One potential advantage to leveraging ICU4C for these larger property blobs is that it paves the way for us to potentially share data files for some of these structures between C and X.

So while I'm not opposed to heading in this direction, whoever takes this issue should research exactly the nature of the machinery we're using in ICU4C, study the impact on cross-compatible data files, and create more bite-sized milestones.

robertbastian commented 4 months ago

ppucd seems to be exactly the kind of code that should not be in ICU4X's data pipeline. It's an assortment of python scripts that are tightly coupled to ICU4C.

Other Rust users are already reading the UCD, so it can't be that hard?

One potential advantage to leveraging ICU4C for these larger property blobs is that it paves the way for us to potentially share data files for some of these structures between C and X.
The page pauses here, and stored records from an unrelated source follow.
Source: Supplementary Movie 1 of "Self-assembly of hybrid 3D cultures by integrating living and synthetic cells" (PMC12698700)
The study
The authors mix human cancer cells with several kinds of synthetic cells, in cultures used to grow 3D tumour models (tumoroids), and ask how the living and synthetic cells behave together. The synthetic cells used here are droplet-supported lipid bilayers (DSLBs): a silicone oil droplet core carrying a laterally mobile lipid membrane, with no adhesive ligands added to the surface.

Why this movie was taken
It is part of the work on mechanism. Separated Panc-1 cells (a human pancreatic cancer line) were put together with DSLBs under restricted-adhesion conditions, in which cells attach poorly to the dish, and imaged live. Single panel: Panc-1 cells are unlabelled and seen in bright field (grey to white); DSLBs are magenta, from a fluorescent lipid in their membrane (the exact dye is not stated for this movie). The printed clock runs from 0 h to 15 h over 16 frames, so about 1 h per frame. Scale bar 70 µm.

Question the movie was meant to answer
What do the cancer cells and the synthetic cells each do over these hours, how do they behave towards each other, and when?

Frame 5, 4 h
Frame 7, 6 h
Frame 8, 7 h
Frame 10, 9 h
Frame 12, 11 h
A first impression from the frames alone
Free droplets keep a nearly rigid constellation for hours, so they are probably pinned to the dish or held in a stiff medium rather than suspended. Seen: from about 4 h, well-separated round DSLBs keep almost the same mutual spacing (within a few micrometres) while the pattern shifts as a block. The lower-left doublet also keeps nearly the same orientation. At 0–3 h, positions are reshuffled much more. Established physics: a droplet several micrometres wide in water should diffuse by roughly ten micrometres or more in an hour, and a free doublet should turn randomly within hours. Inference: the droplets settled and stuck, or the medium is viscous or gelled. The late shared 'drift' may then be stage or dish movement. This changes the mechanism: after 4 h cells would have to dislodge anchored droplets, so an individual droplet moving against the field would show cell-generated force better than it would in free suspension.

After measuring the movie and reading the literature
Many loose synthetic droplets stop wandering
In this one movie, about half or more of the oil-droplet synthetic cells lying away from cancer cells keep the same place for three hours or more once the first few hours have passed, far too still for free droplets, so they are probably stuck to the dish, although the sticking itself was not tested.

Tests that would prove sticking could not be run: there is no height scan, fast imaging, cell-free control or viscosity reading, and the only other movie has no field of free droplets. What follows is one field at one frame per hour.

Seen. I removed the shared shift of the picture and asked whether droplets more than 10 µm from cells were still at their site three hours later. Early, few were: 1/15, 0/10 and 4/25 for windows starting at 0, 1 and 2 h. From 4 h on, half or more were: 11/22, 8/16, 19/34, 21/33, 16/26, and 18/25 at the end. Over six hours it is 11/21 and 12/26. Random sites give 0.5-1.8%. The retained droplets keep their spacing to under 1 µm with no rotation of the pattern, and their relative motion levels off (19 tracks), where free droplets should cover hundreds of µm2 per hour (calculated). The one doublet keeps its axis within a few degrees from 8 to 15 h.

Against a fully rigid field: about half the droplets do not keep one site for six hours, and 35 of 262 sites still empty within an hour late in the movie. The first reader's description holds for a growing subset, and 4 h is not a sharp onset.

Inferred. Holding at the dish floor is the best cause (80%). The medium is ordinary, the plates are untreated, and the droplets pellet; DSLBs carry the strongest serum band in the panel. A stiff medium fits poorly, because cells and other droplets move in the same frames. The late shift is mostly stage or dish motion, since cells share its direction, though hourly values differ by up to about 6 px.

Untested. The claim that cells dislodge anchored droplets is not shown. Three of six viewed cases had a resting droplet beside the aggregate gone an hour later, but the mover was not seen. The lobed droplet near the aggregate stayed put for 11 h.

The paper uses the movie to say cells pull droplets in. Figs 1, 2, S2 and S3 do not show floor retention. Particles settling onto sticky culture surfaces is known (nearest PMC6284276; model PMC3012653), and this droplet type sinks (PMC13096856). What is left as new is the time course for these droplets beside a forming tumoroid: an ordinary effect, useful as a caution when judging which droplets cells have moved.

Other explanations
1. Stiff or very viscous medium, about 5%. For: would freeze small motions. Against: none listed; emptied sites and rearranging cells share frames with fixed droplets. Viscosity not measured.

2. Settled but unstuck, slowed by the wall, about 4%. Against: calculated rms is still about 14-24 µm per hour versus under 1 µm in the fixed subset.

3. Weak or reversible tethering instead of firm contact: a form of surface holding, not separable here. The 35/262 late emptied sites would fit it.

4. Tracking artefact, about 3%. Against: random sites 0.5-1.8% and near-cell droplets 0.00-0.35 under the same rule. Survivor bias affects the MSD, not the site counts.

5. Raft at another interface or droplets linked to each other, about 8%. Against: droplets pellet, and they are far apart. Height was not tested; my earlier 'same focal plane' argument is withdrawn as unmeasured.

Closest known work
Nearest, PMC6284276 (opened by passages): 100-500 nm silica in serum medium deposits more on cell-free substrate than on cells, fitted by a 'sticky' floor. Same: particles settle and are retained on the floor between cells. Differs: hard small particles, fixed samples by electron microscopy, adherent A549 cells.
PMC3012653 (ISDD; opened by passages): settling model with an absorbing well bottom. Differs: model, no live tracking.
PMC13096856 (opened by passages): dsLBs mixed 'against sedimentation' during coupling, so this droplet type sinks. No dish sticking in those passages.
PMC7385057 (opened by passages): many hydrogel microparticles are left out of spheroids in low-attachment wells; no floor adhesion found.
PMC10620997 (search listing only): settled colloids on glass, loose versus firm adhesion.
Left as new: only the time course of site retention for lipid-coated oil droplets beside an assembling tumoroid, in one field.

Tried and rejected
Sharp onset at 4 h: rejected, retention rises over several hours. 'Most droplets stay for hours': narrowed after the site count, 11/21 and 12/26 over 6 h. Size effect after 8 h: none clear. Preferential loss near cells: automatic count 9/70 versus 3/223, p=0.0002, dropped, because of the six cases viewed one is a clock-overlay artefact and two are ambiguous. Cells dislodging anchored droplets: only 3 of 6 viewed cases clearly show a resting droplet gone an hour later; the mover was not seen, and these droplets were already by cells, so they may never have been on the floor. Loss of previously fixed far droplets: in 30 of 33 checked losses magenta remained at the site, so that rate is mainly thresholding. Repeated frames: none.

I don't see what this has to do with runtime representation. Neither the current text files in icuexportdata nor the UCD text files are a runtime format.
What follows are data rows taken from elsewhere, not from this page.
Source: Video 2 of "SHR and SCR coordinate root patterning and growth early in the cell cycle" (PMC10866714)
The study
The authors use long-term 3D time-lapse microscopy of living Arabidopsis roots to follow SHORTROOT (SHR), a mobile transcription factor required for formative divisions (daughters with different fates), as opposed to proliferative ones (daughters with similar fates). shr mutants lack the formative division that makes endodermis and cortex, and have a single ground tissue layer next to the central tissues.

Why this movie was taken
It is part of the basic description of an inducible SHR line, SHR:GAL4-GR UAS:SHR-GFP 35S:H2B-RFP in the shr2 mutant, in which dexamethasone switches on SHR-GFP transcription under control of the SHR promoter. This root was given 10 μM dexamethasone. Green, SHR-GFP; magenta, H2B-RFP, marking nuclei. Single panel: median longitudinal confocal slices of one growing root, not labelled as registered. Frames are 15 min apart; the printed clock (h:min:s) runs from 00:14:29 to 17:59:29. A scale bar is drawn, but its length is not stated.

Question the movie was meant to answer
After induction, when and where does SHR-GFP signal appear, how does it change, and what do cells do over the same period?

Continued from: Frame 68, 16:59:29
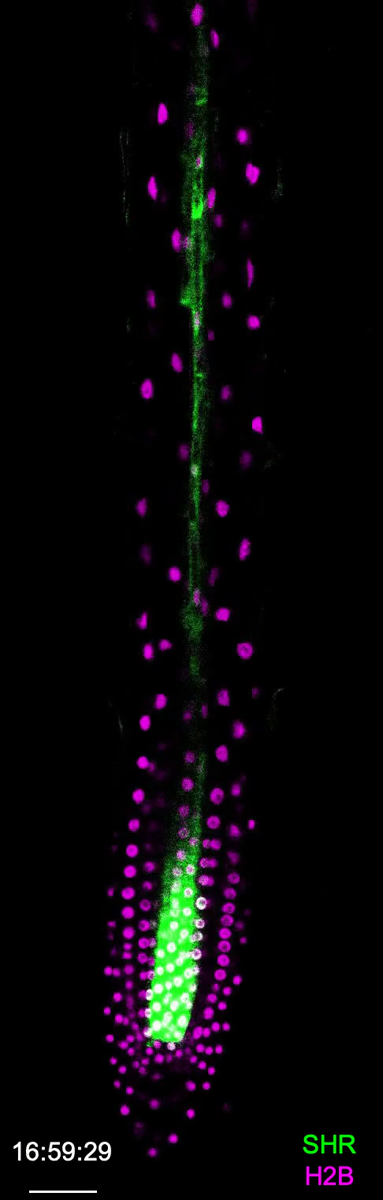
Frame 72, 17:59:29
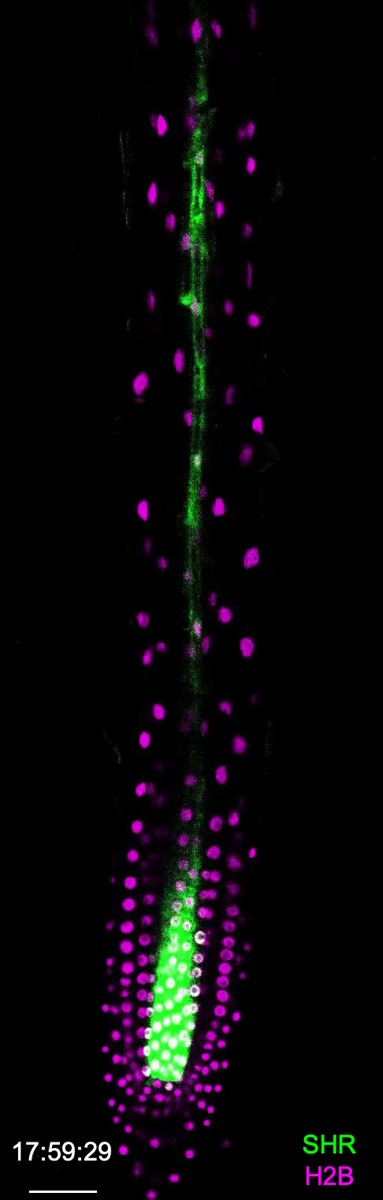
Two-layered ground tissue now runs along both flanks of the SHR domain: the opposite flank keeps six consecutive paired levels from 16:59 to 17:59, reaching down to the cell next to the niche, and the first flank keeps its pairs, though several outer partners are out of the plane. No new formative division is visible in the ground tissue this hour. The layer is consolidating instead. In the newest pairs of the opposite flank, the inner nuclei gain SHR-GFP during the hour while the outer ones stay nearly empty, so SHR returns after mitosis selectively to the daughter touching the stele. This is what endodermis does in wild type and fits continued supply plus retention, probably with SCARECROW.

Only the last ground tissue cell at the niche on the opposite flank remains single and SHR-positive, at the position of the cortex/endodermis initial.

Outside the SHR domain, near the niche, two epidermal or lateral root cap cells divide: one shows two chromatin bars stacked along the root axis at 17:44, its inner neighbour a compact plate, and each has two nuclei by 17:59. SHR-negative tissue therefore keeps dividing.

Stele SHR remains high, the quiescent centre nucleus stays positive, signal persists in much older stele, and elongation continues to carry the tip forward.

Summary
The stele makes SHR, and the protein moves into the surrounding ground tissue, where it can change the plane of division. In this *shr2* root, the ground tissue begins as a single layer without detectable SHR-GFP (00:14). After dexamethasone, SHR appears in young stele near the stem cell niche at about 01:59 and rises steeply. From about 03:15–03:45 it collects in nuclei of the adjacent layer, probably retained by SCARECROW, as known from wild type. Two SHR-containing ground tissue cells first divide proliferatively (about 07:59 and 09:00). The first formative division follows at 09:44, a burst of about five more between 12:29 and 12:59, and others until 16:14. All four daughters of the proliferative divisions later divide formatively, about seven hours after their mothers. By 17:59 about nine levels on one flank and six on the other have become two-layered. SHR falls in nuclei before they divide, then returns mainly to the inner daughter of formative pairs. Meanwhile, elongation of cells behind the meristem keeps carrying the tip forward.

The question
The movie answers most of this. The timing and location of SHR are clear: none detectable before 01:59, then young stele, adjacent ground tissue nuclei from 03:15–03:45, a strong, graded stele domain by 06:44, and a nucleus at the quiescent centre's position from about 08:30. Signal stays out of the epidermis. Abrupt rises and falls of the whole domain (for example 07:29, 09:29, 12:59, 14:14 and 16:44) are changes of optical plane, and stele signal nears the display's limit. Cells divide proliferatively at 07:59 and 09:00, and formatively from 09:44 to 16:14, most of these as compact chromatin followed by persistent side-by-side nuclei. A few shootward pairs are dim and less certain. Division planes are inferred from nuclei, since no walls are labelled. One root without an uninduced control cannot prove that SHR caused these divisions, nor establish a threshold dose.

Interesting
First, the earliest formative division occurs in a cell with less SHR than undivided cells nearer the niche, and cells with very little SHR follow by 12:59. Cells exposed for only part of a cycle divided proliferatively, yet their daughters, which regained SHR early in the next cycle, divided formatively. Exposure early in the cell cycle may matter more than peak SHR, though longer exposure would also fit. Confidence is moderate; tracking SHR in 3D with cell-cycle reporters, at several dexamethasone doses, would test this.

Second, SHR declines over roughly 15 minutes to an hour or more in nuclei that are still round, before both kinds of division, while neighbours keep theirs. It then returns to inner rather than outer formative daughters. Late-cycle degradation or reduced import, followed by unequal supply or retention, could explain this and help separate endodermis from cortex. Confidence is high for the decline and the inequality, low for the cause; photoconvertible SHR, a SCARECROW reporter and blocked plasmodesmata could separate these causes.

Third, signal appears in much older stele from about 09:00, with a weaker stretch between it and the meristem by 17:59. Another induced root of the same line, imaged for SHR along its full length, also fills older stele progressively, so autofluorescence alone is unlikely. Mature vascular cells may express SHR separately, or dexamethasone may reach them later. Confidence is moderate for the appearance, low for the cause; uninduced roots and a nonmobile *SHR* promoter reporter would help.

robertbastian commented 4 months ago

Can you confirm whether collation data is CLDR-derived?

Manishearth commented 4 months ago

I would be in favor of this in the long run. I'm not sure how much work it is and if it's worth it.
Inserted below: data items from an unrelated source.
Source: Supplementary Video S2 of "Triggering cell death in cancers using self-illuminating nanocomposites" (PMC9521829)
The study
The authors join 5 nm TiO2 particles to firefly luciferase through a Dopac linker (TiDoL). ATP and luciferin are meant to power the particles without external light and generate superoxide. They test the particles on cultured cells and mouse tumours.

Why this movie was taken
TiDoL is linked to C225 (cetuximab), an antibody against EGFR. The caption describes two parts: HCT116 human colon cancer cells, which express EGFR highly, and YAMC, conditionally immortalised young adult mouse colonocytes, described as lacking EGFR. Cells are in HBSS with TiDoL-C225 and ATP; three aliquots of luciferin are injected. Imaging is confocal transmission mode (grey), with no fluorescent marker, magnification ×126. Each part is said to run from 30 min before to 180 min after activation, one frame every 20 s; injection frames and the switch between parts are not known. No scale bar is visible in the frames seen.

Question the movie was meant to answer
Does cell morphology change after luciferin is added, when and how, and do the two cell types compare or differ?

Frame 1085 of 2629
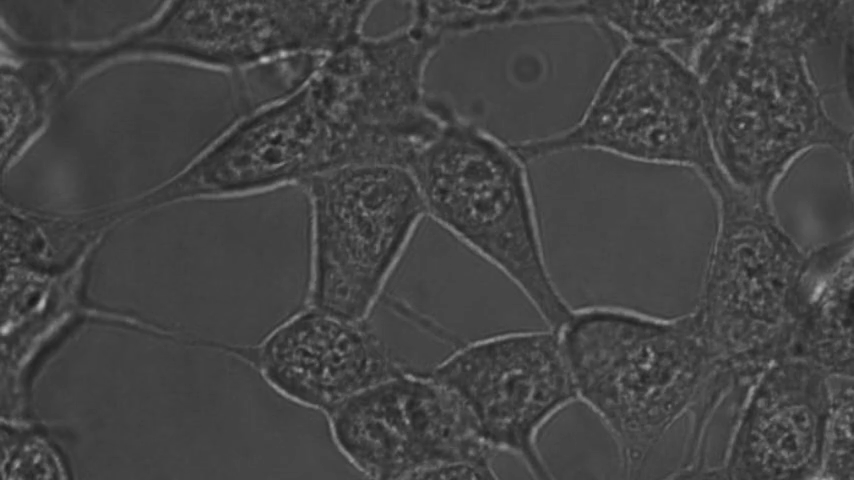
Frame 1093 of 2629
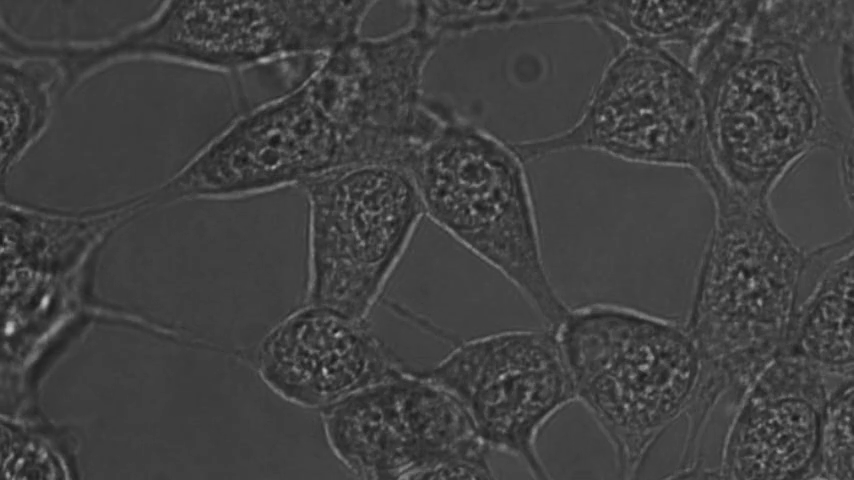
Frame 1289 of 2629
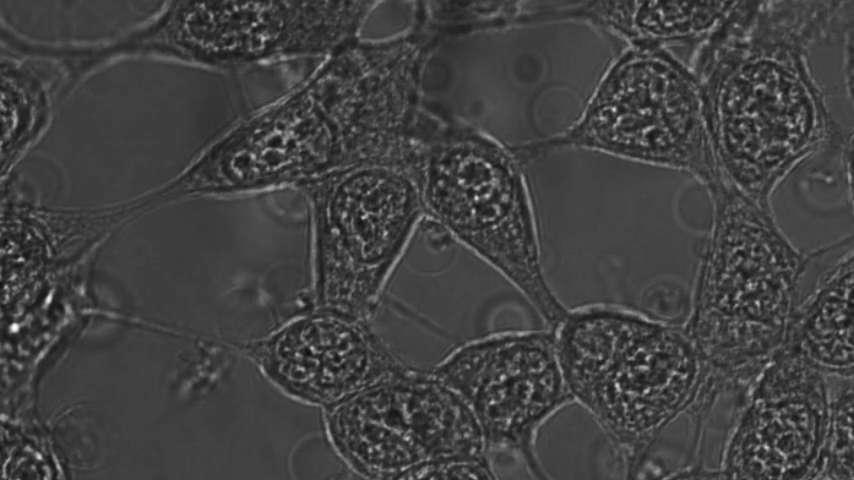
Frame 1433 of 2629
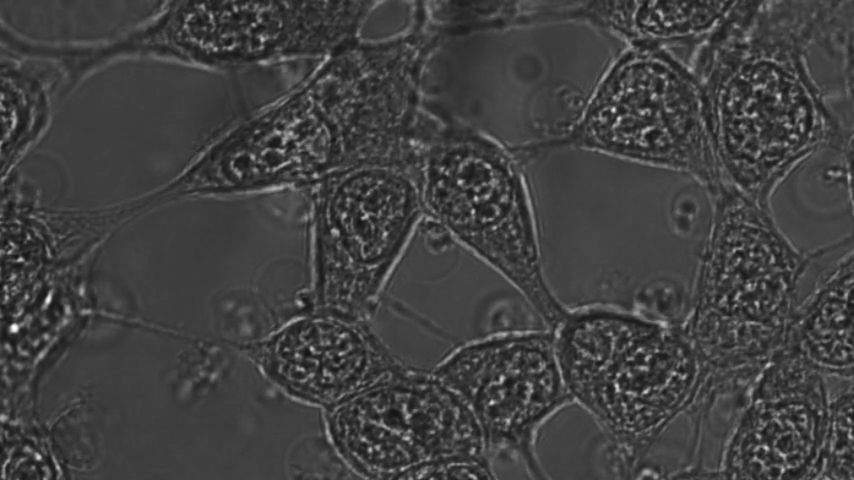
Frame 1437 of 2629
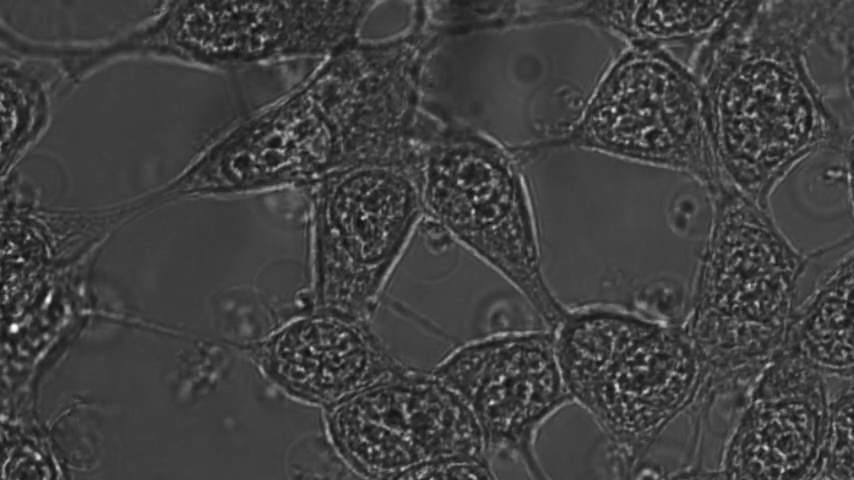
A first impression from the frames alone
Large, optically near-empty spheres inflate from motionless cells, stop growing and never retract. Seen: thin circular outlines appear at cell borders from about 1125. The one beside the upper right cell appears between 1125 and 1169. Each grows, levels off and keeps its outline, while parent borders and thin strands stay almost fixed. The interior looks nearly the same as the surrounding saline. Established: motility blebs usually carry cytosol and are retracted by a rebuilt actomyosin cortex; thiol-blocking chemicals make other cells shed large plasma membrane vesicles. Inference: the weak contrast suggests dilute contents, so water entry or a leaky membrane may inflate them rather than cytosol pushed out by contraction. That would be a vesiculation-like, oxidant-compatible state, different from apoptotic blebbing. The membrane area needed with no visible cell shrinkage is unexplained. Fluid addition or luciferin alone is not excluded.

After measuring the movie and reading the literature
Dying cancer cells inflate clear, lasting membrane blisters
Minutes after luciferin is added, particle-coated colon cancer cells that barely move inflate clear round blisters; in one field 8 of 10 measured never drew back and later held granules, 2 drew back slightly, and the source paper already shows these blisters as apoptotic bodies.

The tests that would settle the mechanism are missing: no dye entry, actin marker, density measure, scavenger or luciferin-only time-lapse accompanies this movie. What follows about cause is inference.

After luciferin, HCT116 cells carrying TiDoL-C225 push clear spheres from their free borders. At the three places the first reader named, the border is bare, then a ring forms on it and enlarges. The wide-field segment shows none on the free borders before luciferin and many soon after.

I widened the sample to ten measurable spheres in this one field. In eight the outer edge never visibly falls; in the two smallest it recedes about 4 px after frame 1200; none collapses. So 'never retract' is mostly but not wholly right. 'Stop growing' is wrong for the sphere under the V junction, which still enlarges at the end, while growth in the three tracked spheres slows from about 4-5 to 0.1-0.6 px per minute. 'Near-empty' is only a first stage: eight of ten later hold granules, the exceptions being the two that recede. Pale contrast cannot show dilute contents, since its sign reverses.

The cells hardly move, but they were equally still in the later pre-luciferin period, so stillness is not a response.

In Video 1, with particles lacking the antibody, four of four followed spheres show clear budding and then granules. In YAMC I saw none by eye, but a ring detector could not separate spheres from texture even in HCT116, so their absence is not established.

I favour, at about 60%, the familiar blebbing of dying cells whose cortex has failed: membrane lifts, fluid enters, granules follow. A review describes this for oxidative and energy-depletion death, and the paper's Fig 3B shows annexin-positive rings beside many propidium-positive cells, although not at the time of the movie. Against it, the text says membranes remain intact, and two spheres recede. Apoptotic bodies, the authors' reading, remain possible. Sealed thiol-type vesicles fit poorly with granule filling. Luciferin alone is made unlikely by end-point control wells known to me only from text.

The source paper already plots these spheres from 0 to 30 minutes, and antibody-free ones from 1 to 8 minutes, describing growth and content transfer and calling them pressurized apoptotic bodies. What remains is a growth curve, a retraction count and a caution about the word apoptosis. That is a modest addition, not a discovery.

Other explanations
1. Apoptotic blebbing or apoptotic bodies, the authors' reading: about 20%. For: annexin and chromatin change in text; slight recession of F and G. Against: onset within about a minute, no repeated extension and retraction in 8 of 10, no fragmentation of cells in view, PI-positive cells in Fig 3B.
2. Sealed dilute vesicles as with thiol blockers, the reader's lead: about 10%. For: large, round, pale at first. Against: 8 of 10 later hold granules; F and G, which stay clear, would fit, as would late movement of E from the border.
3. Fluid addition or luciferin alone: about 7%. No saline time-lapse exists in the files opened. Supplement lists end-point wells with ATP plus luciferin without particles and with luciferase alone (Table S2), and says that wells other than 5 and 6 had yellow medium from living cells (Fig S9); captions only, pictures not viewable.
4. Optical ring, debris or gas bubble: under 3%. Against: rings start on cell borders, enlarge in place, appear in two movies and then enclose granules. Drifting debris does cross the field and may add to granules over C.

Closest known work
PMC9521829 (opened; source) is nearest: same cells and same spheres over time. Left as new: a growth curve, the 8 of 10 versus 2 of 10 retraction count, and a different label.
PMC3513597 (opened, bleb passages): review; oxidative or ATP-depletion death needs cytoskeletal disruption, then pressure-driven oncotic blebbing. Nearest for mechanism; other cells and triggers.
PMC9655257 (opened, bleb passages): photodynamic time-lapse; blebbing at 10-15 min with PLP after contraction, swelling and rupture at high light. Differs in the contraction and the RhoA/ROCK account.
PMC8293990 (opened, passages): osmotic swelling and blebbing with PI entry in pyroptotic astrocytes; different trigger.
Abstracts only: PMC4480731 (nuclear gas bubbling death), PMC5680215 and PMC7177368 (giant plasma membrane vesicles from induced blebs).

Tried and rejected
Ring detector for the YAMC negative: failed its positive control. At the stricter setting it gave 14-16 hits before spheres, 19-23 with spheres, and 22-37 in YAMC, mostly texture, so it is not used and the YAMC absence rests on eye alone. Free circle fit and unconstrained tracker jumped to granules; the outer-ring tracker is used and agrees with the raw kymographs. Interior contrast as dilution: sign reverses. C2 kymograph ray missed its edge. In Video 1 two of six chosen places held no sphere. Artefacts considered: drift, zoom replay of the same recording, brightness dip at 611. First script failed on an argument; search for bubbling death gave mainly bubble physics; supplement pictures would not open.

hsivonen commented 4 months ago

Can you confirm whether collation data is CLDR-derived?

The root collation is built separately from the tailorings. The root is built from DUCET with LDML root refinements applied. The tool that builds it is genuca, which has its own special Bazel build instead of using the usual ICU4C build system. The root is built in four configurations: Two axes: ICU4C vs. ICU4X and unihan vs. implicithan.

Once the root has been built, genrb can build the tailorings from CLDR data (and also write the root as TOML). These are built in an ICU4X-specific mode that omits the canonical closure and Latin fast path data.

Of the types of data mentioned in this issue, building the collation data without ICU4C would be by far the largest effort.

The second-largest effort would be much, much simpler, but still complicated. The second-largest effort would be building the UTS 46 data into the form of a special normalization.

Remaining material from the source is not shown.